- WHAT IS EXPECTED -
Each line of the data below that carries the word "scratched" needs to be copied.

(Records excerpted from a collection)
------------------------------------------------
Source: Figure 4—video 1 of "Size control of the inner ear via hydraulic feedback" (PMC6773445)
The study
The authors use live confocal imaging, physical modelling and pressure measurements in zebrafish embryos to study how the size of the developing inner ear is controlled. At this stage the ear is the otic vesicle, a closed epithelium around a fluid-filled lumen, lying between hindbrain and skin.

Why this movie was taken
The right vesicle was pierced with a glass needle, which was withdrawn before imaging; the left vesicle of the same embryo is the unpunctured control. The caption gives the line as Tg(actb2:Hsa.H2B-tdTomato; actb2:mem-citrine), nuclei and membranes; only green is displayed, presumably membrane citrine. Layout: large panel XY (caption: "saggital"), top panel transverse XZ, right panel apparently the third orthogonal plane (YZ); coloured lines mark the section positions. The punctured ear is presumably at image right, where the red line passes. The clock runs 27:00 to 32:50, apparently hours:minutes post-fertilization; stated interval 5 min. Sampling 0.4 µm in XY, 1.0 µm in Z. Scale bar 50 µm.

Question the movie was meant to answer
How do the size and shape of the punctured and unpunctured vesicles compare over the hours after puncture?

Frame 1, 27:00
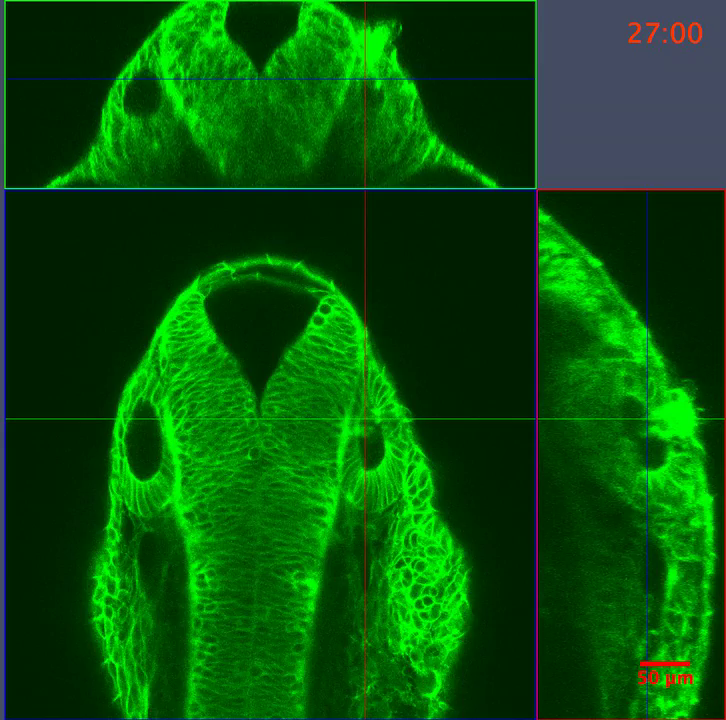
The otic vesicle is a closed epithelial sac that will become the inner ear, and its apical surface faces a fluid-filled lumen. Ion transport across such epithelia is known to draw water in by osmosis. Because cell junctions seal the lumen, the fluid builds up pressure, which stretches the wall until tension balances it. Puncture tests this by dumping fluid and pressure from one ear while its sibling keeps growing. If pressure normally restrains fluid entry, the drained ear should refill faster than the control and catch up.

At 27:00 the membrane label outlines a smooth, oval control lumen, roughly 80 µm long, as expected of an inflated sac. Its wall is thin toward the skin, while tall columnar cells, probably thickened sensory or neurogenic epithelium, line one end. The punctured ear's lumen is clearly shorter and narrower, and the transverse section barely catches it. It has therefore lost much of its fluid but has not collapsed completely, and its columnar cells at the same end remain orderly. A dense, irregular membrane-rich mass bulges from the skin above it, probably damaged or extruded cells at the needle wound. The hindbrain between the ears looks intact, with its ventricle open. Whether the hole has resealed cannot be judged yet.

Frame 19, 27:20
------------------------------------------------
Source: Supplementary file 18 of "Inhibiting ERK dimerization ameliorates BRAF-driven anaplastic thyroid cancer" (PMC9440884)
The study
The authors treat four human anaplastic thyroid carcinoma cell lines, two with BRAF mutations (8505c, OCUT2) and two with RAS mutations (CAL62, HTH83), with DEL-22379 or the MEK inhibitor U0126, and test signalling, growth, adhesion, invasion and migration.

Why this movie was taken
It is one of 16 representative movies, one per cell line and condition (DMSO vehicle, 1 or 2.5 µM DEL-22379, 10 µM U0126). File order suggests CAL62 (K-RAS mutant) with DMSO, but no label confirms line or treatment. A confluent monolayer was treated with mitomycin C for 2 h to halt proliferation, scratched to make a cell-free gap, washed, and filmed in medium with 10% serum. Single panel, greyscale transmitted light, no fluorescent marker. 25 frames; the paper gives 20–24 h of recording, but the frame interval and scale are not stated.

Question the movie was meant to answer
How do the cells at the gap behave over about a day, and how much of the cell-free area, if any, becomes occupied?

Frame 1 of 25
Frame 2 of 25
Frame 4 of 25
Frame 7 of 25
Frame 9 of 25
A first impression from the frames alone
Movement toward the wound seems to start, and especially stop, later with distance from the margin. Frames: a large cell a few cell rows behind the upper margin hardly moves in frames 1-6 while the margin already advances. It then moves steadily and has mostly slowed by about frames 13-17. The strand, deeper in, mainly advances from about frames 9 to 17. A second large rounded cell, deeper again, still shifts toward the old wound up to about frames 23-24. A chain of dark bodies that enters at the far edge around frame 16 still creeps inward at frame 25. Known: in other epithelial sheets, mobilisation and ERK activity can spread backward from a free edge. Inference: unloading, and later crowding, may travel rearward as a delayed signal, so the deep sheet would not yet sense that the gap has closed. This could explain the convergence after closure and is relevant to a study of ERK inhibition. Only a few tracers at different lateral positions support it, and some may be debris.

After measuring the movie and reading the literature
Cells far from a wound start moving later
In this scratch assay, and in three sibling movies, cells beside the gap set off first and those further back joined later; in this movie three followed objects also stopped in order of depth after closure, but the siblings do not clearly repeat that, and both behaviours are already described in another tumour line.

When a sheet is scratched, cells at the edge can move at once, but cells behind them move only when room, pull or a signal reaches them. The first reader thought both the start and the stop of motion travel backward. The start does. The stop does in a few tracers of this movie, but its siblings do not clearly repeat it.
------------------------------------------------
- ANSWER SPACE -
It is one of 16 representative movies, one per cell line and condition (DMSO vehicle, 1 or 2.5 µM DEL-22379, 10 µM U0126). File order suggests CAL62 (K-RAS mutant) with DMSO, but no label confirms line or treatment. A confluent monolayer was treated with mitomycin C for 2 h to halt proliferation, scratched to make a cell-free gap, washed, and filmed in medium with 10% serum. Single panel, greyscale transmitted light, no fluorescent marker. 25 frames; the paper gives 20–24 h of recording, but the frame interval and scale are not stated.
When a sheet is scratched, cells at the edge can move at once, but cells behind them move only when room, pull or a signal reaches them. The first reader thought both the start and the stop of motion travel backward. The start does. The stop does in a few tracers of this movie, but its siblings do not clearly repeat it.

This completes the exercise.